In 1993 Cratty joined the faculty of the Laban Dance Centre in London where he also directed the Transitions Dance Company.

Cratty died, at the age of 47, of liver cancer at his home in London on September 9, 1998.

Since his death, each year the Ohio University School of Dance presents the Bill Cratty Award, a scholarship in Cratty's honor, to a male undergraduate dance major.

==Choreographic and performance style==
Cratty's work was considered traditional, mainstream, modern dance by critics and was unique in the 1980s when postmodern, minimal, abstract dance was becoming popular. Cratty frequently voiced his desire to make dances that entertained. His choreography was praised for its sense of humor, narrative, and humanity. Cratty noted in interviews that even as a child he loved the movies of Fred Astaire and Gene Kelly and often his works were seen as a hybrid of concert dance and musical theatre, combining elements of both with mime and comedy. Dance Magazine noted "the simultaneous effect of a postmodern contemporary outlook coupled with an old-fashioned modern dance sensibility" in his works. As a performer, Cratty was called "pure and concentrated," and "a sensuous and virile dancer" who possessed "extraordinary stage presence" by Anna Kisselgoff of the New York Times.

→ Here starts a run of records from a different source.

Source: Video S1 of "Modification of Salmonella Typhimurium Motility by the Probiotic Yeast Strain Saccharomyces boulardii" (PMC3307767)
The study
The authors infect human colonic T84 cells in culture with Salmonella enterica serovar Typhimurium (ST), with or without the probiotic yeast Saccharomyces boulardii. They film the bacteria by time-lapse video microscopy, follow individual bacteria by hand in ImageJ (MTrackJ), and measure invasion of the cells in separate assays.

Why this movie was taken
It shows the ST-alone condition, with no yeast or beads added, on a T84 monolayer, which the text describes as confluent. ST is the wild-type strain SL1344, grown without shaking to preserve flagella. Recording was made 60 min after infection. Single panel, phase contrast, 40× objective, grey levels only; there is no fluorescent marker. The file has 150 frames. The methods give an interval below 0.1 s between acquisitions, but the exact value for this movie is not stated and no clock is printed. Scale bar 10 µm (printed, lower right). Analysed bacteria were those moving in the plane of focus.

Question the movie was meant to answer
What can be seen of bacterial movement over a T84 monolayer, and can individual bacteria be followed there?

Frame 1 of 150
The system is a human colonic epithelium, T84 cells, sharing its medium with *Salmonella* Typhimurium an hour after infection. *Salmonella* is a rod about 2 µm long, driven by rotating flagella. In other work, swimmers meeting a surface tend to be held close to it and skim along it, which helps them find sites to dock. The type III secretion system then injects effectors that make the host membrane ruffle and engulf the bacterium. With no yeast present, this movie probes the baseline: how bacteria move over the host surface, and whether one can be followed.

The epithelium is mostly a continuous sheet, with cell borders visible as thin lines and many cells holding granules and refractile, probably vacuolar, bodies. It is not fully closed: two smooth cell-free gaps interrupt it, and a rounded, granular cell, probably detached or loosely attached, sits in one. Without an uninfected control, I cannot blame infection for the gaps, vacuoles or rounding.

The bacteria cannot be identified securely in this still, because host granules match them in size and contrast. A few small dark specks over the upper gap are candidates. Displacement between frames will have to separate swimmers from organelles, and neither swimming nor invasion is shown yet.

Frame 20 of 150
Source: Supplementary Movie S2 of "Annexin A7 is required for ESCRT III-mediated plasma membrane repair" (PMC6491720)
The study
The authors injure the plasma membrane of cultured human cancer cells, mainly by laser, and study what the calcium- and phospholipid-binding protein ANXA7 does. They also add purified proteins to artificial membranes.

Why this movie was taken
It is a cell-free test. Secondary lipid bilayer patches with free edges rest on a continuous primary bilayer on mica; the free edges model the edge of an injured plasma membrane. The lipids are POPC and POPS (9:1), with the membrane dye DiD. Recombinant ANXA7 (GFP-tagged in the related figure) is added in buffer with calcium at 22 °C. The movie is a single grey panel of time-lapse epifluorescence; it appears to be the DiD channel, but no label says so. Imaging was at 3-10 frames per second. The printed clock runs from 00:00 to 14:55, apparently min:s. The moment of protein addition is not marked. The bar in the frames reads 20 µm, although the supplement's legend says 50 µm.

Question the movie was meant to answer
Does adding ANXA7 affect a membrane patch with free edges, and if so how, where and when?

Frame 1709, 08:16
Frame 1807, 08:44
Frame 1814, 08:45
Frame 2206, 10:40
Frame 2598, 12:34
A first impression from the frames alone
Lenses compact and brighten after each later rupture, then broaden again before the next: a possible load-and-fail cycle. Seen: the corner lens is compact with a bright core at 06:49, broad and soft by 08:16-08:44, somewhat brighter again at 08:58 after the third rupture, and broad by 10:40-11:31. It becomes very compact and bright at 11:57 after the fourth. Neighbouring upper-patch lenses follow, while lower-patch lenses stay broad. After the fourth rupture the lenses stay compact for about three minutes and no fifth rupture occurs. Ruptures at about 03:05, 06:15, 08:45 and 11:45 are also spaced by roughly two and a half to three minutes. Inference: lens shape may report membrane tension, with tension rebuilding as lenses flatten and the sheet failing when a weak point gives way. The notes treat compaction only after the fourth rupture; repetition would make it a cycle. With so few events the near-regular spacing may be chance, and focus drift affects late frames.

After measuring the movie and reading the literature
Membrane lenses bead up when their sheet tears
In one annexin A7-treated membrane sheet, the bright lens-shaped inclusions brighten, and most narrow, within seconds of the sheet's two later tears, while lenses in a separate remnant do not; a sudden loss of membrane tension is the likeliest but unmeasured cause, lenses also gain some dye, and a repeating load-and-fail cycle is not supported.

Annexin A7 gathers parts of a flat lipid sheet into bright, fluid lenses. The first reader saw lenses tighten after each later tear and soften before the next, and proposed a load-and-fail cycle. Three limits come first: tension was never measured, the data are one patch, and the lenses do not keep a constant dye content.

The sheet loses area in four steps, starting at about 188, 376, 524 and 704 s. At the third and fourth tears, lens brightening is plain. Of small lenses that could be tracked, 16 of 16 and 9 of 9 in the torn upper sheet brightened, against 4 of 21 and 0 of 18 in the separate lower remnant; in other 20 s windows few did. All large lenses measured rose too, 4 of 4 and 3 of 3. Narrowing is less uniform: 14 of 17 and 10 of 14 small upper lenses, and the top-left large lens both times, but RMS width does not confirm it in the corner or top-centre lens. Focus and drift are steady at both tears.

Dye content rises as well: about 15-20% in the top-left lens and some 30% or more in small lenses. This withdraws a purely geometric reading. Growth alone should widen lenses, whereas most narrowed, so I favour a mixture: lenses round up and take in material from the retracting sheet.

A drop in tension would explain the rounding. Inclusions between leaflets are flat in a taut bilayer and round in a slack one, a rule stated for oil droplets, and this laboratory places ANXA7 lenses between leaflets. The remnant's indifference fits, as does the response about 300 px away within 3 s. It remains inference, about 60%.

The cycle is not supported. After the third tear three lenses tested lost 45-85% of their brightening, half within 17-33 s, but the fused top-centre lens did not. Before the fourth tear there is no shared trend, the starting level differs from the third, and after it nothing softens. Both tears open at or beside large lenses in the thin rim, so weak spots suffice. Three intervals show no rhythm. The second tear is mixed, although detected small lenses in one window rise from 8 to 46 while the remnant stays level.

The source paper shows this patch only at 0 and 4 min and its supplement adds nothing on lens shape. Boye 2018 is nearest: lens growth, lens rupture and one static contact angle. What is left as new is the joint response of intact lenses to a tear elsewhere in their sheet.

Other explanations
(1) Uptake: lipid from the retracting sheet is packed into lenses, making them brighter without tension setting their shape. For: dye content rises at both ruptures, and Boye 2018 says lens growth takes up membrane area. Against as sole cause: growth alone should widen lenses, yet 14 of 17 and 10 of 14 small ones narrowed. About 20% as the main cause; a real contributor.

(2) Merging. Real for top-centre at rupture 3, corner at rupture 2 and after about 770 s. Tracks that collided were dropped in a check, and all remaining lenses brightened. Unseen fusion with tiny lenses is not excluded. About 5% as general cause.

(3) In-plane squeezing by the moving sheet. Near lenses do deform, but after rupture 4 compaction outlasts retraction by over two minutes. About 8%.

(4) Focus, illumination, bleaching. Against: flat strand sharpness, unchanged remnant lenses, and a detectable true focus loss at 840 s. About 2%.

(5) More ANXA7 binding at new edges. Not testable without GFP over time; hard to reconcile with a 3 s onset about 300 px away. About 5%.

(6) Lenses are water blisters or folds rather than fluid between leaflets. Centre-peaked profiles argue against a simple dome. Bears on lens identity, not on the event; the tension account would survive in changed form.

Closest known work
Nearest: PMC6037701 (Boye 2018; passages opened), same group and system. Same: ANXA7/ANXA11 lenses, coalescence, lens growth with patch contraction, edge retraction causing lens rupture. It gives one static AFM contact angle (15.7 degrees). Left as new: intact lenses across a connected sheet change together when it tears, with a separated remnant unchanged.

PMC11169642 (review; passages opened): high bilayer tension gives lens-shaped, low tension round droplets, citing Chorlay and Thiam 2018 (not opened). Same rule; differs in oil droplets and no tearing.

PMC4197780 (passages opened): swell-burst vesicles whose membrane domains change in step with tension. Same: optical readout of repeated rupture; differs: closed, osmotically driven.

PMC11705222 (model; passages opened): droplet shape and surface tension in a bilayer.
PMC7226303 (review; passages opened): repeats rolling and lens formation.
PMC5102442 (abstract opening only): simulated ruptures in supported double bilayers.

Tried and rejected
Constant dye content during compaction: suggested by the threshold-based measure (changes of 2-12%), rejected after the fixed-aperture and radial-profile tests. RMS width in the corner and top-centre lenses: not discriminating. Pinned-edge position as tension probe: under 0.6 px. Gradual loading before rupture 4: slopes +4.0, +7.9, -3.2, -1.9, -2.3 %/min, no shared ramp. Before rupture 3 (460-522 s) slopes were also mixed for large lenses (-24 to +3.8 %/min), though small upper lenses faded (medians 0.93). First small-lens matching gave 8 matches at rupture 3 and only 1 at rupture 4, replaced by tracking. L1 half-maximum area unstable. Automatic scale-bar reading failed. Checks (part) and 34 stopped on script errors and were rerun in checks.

==Selected choreographic works==

Bill Cratty

- The Kitchen Table (1980) Music: Baby Dodds
- Le Bourgeois Gentilhomme (1982) Music: French popular tunes from the 1950s
- Promenades (1982) Music: Haydn, Glenn Miller, et al.
- Match, Music: Schubert Trout Quintet
- Opus No. 3, Music: Satie, et al.
- Prince of the Air (1984) Music: Stravinsky Octet for Wind Instruments
- Englewood (1984) Music: Pee Wee Russell
- The Beethoven Quintet (1986) Music: Beethoven
- Salome (1986) Music: Galt MacDermot
- Muggsy (1987) Music: Muggsy Spanier
- Going Bananas (1987) Music: Peter Zummo
- Andante Favori (1987) Music: Beethoven
- Down In The Hole (1995)
- Don't Be That Way (1996)
- Rebound (1997)

==Critical acclaim==
- "Mr. Cratty is an authoritative and intelligent dancer with lots of stage presence, qualities his choreography shares. What a rarity it is to see dance today that looks as if it knew where it were going, even when, as was the case here, it is full of surprises."
–Jennifer Dunning, The New York Times, January 19, 1982
- "Cratty's distinctive style is forged from a love of the pure, kinetic drive of dance combined with an enthusiasm for gymnastics. The result is movement that's free-spirited and taut, whimsical and entertaining."
-Deirdre Kelly, The Globe and Mail, January 17, 1985
- "Passionate and responsive dancing with an emotional clarity and a fine edge, he was incredibly alive, even subtle. Completely there."
–Burt Supree, Village Voice, June 25, 1985
- "He has an old-time regard for pure technique that has, among so many of his more fashionable contemporaries, gone out of style".